GIVEN DATA →
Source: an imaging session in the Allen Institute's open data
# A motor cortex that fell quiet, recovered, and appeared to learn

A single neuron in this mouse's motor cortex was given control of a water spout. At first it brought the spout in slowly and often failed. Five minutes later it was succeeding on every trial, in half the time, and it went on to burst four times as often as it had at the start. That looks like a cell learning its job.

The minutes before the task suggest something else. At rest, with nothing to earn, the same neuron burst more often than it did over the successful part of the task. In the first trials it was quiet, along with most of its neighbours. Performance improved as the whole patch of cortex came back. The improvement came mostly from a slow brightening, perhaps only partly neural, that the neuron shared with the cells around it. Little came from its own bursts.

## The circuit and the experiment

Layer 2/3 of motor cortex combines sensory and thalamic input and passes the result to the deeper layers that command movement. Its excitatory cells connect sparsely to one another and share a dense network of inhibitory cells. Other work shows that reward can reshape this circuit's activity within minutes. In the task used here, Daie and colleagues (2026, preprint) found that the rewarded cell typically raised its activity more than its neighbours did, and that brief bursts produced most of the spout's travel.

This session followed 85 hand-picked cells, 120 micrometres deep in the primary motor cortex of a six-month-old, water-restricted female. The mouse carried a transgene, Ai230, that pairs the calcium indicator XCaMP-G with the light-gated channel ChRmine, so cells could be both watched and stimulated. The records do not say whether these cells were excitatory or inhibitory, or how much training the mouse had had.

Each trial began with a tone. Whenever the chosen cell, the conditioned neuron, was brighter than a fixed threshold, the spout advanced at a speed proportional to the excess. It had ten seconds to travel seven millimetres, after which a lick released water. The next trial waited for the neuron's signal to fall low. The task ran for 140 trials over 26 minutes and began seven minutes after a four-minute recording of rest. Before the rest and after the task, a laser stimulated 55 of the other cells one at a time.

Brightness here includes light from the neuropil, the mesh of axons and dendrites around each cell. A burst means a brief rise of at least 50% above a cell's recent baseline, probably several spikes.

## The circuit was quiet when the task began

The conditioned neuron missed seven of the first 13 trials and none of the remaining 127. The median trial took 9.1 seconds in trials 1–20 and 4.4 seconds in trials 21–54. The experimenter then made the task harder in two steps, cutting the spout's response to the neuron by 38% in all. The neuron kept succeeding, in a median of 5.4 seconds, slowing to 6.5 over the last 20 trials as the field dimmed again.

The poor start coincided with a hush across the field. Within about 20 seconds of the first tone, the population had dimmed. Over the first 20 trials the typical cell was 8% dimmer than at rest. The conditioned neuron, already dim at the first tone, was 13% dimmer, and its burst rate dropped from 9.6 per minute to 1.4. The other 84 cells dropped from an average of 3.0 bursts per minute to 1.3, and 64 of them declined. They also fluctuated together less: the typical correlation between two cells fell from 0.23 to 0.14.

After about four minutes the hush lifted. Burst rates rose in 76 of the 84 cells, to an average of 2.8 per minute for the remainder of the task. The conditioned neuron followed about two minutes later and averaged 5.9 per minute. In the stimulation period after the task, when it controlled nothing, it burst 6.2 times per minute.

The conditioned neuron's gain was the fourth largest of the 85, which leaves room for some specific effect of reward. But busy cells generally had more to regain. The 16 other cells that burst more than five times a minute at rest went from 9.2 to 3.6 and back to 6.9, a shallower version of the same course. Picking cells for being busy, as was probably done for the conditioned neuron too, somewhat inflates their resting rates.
...
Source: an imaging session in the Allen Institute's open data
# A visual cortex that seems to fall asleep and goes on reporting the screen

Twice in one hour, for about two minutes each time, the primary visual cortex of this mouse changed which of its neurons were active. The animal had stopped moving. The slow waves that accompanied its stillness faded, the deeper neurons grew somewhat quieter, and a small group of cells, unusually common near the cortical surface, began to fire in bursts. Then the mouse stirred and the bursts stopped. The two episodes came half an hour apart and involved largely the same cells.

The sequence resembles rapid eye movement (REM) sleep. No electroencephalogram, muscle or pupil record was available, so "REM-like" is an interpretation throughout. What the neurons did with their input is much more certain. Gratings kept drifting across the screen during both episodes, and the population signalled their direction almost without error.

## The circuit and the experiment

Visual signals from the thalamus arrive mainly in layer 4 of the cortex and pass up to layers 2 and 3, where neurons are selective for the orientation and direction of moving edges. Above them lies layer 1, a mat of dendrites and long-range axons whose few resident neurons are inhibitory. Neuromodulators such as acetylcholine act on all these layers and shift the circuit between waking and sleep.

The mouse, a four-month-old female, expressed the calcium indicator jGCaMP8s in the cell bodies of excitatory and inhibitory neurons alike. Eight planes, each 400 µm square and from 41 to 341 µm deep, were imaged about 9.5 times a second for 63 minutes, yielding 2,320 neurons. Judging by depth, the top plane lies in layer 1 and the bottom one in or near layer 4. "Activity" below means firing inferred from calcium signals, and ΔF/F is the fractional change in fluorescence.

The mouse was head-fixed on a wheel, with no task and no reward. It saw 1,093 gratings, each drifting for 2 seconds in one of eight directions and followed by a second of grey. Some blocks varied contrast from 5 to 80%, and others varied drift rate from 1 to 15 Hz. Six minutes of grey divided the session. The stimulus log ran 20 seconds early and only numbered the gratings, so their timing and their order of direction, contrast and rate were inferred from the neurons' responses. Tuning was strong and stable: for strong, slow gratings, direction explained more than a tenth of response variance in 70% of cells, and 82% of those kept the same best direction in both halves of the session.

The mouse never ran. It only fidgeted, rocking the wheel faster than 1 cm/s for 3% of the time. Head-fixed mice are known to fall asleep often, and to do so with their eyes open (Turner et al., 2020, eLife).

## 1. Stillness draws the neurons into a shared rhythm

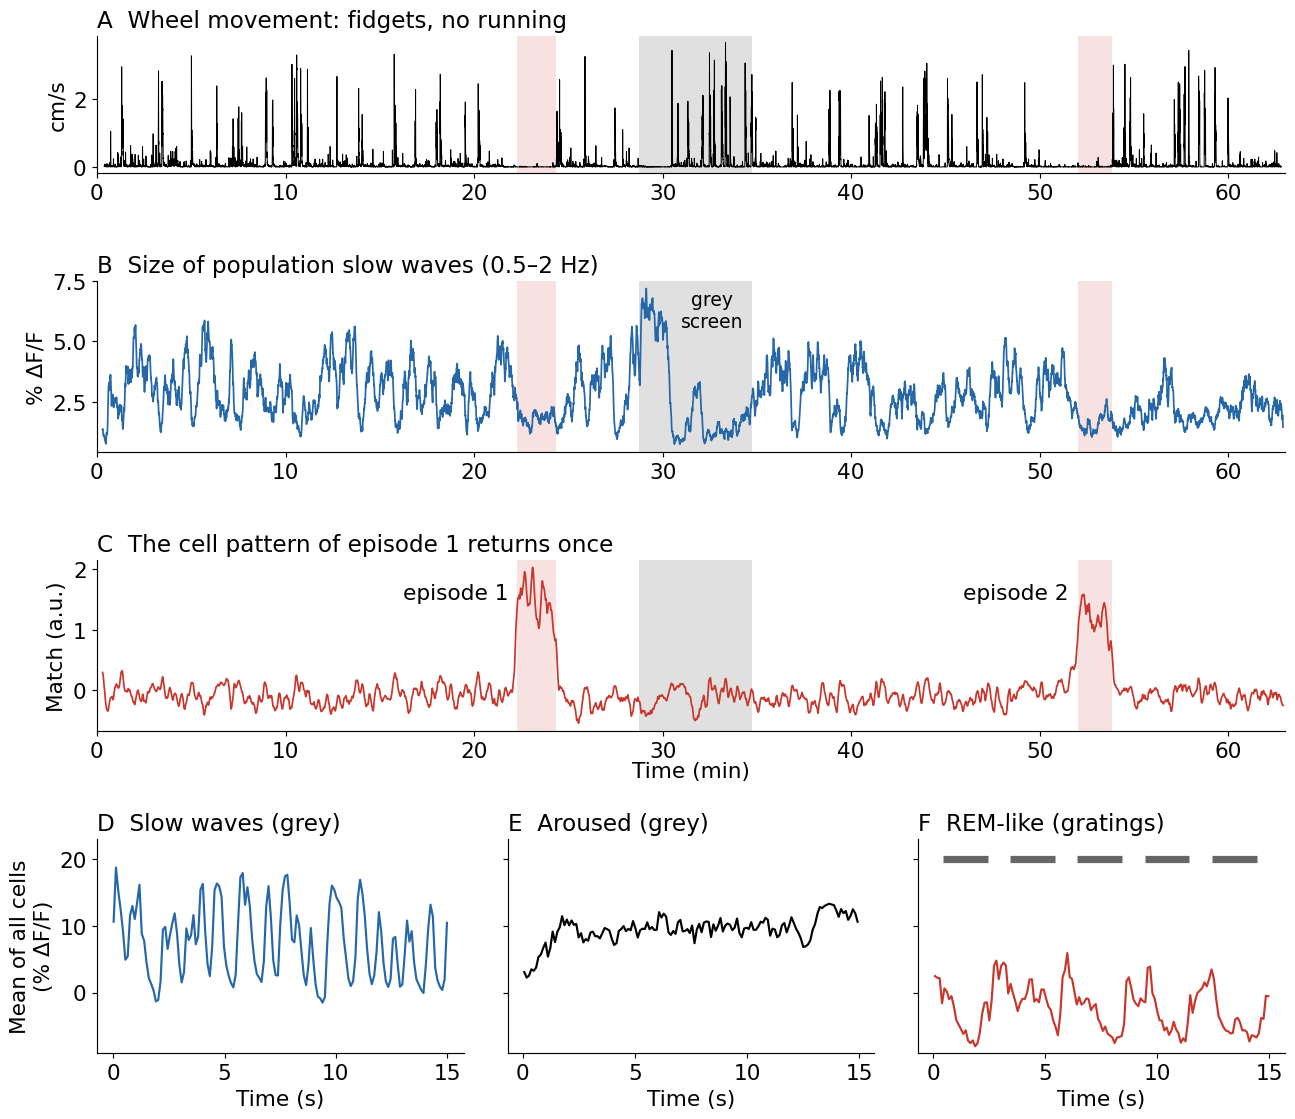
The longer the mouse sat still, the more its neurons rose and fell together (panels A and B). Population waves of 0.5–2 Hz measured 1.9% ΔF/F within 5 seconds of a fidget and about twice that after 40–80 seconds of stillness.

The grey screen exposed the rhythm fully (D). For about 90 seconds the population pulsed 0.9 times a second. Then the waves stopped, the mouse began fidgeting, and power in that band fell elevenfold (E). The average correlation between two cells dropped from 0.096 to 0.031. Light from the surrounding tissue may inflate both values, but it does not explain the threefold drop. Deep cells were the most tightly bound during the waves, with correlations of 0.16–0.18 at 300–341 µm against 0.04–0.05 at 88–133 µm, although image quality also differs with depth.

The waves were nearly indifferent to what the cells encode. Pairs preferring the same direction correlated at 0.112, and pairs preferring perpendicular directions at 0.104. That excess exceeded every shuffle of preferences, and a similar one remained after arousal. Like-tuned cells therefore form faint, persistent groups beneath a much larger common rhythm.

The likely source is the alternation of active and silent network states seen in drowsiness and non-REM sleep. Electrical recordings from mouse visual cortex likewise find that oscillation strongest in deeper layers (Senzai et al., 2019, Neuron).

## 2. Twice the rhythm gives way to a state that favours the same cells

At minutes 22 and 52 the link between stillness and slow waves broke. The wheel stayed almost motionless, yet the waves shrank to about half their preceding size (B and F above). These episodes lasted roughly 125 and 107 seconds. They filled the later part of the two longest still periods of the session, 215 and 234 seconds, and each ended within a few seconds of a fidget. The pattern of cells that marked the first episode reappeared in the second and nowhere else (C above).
--
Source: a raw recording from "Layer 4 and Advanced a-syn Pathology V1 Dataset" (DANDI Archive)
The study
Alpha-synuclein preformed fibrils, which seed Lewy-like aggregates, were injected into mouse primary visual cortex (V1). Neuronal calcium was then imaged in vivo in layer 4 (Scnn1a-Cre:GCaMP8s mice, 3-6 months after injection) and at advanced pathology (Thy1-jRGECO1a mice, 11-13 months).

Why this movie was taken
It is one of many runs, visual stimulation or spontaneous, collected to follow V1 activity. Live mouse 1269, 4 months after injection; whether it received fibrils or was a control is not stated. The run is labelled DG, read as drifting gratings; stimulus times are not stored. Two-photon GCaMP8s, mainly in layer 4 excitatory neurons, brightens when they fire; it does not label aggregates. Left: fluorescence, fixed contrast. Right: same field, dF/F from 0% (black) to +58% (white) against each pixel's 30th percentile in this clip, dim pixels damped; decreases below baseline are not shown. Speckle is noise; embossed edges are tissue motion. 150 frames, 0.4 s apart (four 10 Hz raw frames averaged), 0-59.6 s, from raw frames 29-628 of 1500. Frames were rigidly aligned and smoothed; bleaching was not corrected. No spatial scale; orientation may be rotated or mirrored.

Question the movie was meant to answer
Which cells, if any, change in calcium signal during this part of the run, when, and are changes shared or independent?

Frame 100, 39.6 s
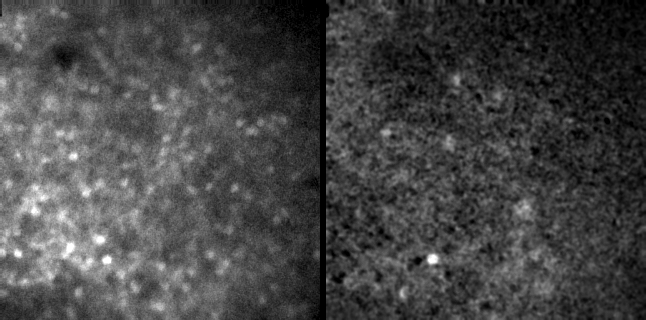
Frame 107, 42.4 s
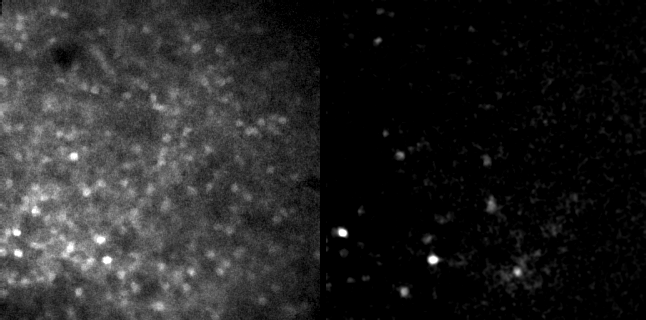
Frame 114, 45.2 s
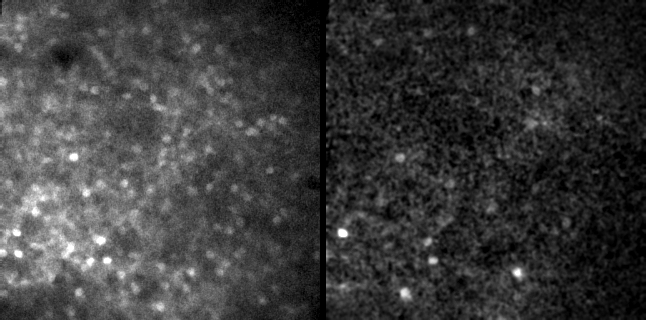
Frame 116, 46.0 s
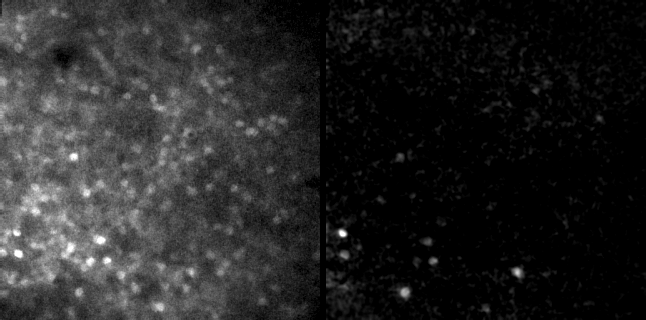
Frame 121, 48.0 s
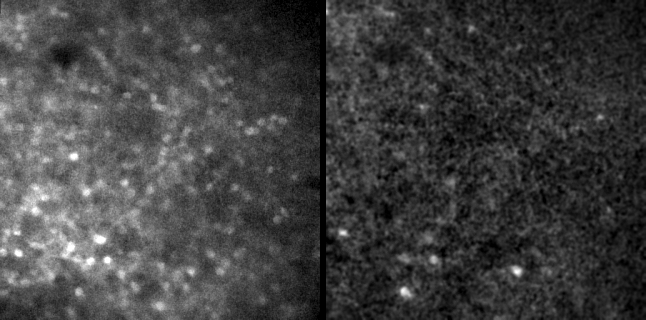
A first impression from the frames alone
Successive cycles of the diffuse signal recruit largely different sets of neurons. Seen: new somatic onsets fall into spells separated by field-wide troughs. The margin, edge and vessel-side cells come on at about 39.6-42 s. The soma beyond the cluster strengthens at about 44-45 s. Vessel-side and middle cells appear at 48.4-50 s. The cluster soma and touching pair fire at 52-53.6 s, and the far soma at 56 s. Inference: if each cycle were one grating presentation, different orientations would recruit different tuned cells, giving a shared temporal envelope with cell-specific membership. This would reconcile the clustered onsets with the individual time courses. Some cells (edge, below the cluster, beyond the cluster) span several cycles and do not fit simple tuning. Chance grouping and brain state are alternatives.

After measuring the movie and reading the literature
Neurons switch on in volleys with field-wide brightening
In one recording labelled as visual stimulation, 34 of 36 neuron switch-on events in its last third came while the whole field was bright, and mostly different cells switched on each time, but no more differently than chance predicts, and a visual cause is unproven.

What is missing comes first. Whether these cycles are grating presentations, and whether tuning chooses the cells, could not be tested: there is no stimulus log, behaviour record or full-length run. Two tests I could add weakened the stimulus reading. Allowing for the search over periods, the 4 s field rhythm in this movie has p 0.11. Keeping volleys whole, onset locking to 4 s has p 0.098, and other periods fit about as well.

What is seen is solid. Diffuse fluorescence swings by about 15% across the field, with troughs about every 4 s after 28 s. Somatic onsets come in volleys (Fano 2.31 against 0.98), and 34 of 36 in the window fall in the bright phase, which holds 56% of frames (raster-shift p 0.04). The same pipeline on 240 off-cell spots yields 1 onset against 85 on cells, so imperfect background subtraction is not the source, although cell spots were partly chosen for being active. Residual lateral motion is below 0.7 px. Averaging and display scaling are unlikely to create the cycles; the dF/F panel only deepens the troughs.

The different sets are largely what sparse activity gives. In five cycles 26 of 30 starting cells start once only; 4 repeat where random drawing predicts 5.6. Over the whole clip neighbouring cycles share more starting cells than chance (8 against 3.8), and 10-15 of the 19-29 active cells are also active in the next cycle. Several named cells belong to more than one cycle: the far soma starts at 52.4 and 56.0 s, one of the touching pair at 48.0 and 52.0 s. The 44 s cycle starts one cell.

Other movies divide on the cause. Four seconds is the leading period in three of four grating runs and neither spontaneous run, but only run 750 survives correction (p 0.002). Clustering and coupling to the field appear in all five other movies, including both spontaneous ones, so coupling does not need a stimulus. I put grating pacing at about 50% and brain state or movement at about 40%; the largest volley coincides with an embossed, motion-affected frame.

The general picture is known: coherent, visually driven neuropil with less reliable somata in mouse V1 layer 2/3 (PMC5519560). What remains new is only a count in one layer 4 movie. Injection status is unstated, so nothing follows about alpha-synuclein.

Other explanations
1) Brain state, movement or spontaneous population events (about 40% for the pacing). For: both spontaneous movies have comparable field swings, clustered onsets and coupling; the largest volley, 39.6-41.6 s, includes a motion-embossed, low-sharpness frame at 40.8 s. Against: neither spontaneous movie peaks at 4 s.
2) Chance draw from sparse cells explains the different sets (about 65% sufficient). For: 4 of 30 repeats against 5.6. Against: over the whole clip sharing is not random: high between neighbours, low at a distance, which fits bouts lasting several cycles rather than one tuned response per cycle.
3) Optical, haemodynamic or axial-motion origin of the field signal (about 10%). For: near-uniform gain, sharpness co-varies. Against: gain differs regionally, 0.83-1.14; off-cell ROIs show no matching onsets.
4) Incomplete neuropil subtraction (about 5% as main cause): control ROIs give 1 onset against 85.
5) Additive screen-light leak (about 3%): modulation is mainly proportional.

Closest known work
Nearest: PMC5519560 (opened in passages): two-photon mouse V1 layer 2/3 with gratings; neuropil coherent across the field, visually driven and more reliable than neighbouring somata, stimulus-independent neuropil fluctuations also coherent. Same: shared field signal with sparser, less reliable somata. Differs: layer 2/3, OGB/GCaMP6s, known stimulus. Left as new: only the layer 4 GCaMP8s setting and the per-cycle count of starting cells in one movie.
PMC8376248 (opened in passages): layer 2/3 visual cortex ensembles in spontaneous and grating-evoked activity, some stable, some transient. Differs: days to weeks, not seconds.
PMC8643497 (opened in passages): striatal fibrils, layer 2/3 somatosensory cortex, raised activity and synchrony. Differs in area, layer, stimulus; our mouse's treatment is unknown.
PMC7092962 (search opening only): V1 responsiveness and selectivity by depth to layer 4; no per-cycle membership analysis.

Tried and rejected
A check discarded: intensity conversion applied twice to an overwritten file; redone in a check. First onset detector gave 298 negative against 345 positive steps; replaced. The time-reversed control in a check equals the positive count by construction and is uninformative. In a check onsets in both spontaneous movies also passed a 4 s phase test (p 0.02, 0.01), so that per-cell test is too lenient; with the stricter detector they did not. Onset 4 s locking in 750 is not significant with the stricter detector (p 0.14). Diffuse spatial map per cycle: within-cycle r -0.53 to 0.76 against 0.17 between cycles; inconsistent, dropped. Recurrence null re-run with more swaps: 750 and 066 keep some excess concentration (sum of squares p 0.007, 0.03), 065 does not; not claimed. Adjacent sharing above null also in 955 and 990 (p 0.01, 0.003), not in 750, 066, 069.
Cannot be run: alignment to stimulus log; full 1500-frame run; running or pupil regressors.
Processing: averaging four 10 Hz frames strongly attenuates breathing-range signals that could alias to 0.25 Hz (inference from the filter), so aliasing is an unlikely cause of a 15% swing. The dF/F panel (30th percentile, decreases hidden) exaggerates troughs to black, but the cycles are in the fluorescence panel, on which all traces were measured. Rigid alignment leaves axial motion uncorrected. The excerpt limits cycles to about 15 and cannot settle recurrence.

TO DO → Copy out every line in the records where the word "aggregates" is found.

SOLUTION →
Alpha-synuclein preformed fibrils, which seed Lewy-like aggregates, were injected into mouse primary visual cortex (V1). Neuronal calcium was then imaged in vivo in layer 4 (Scnn1a-Cre:GCaMP8s mice, 3-6 months after injection) and at advanced pathology (Thy1-jRGECO1a mice, 11-13 months).
It is one of many runs, visual stimulation or spontaneous, collected to follow V1 activity. Live mouse 1269, 4 months after injection; whether it received fibrils or was a control is not stated. The run is labelled DG, read as drifting gratings; stimulus times are not stored. Two-photon GCaMP8s, mainly in layer 4 excitatory neurons, brightens when they fire; it does not label aggregates. Left: fluorescence, fixed contrast. Right: same field, dF/F from 0% (black) to +58% (white) against each pixel's 30th percentile in this clip, dim pixels damped; decreases below baseline are not shown. Speckle is noise; embossed edges are tissue motion. 150 frames, 0.4 s apart (four 10 Hz raw frames averaged), 0-59.6 s, from raw frames 29-628 of 1500. Frames were rigidly aligned and smoothed; bleaching was not corrected. No spatial scale; orientation may be rotated or mirrored.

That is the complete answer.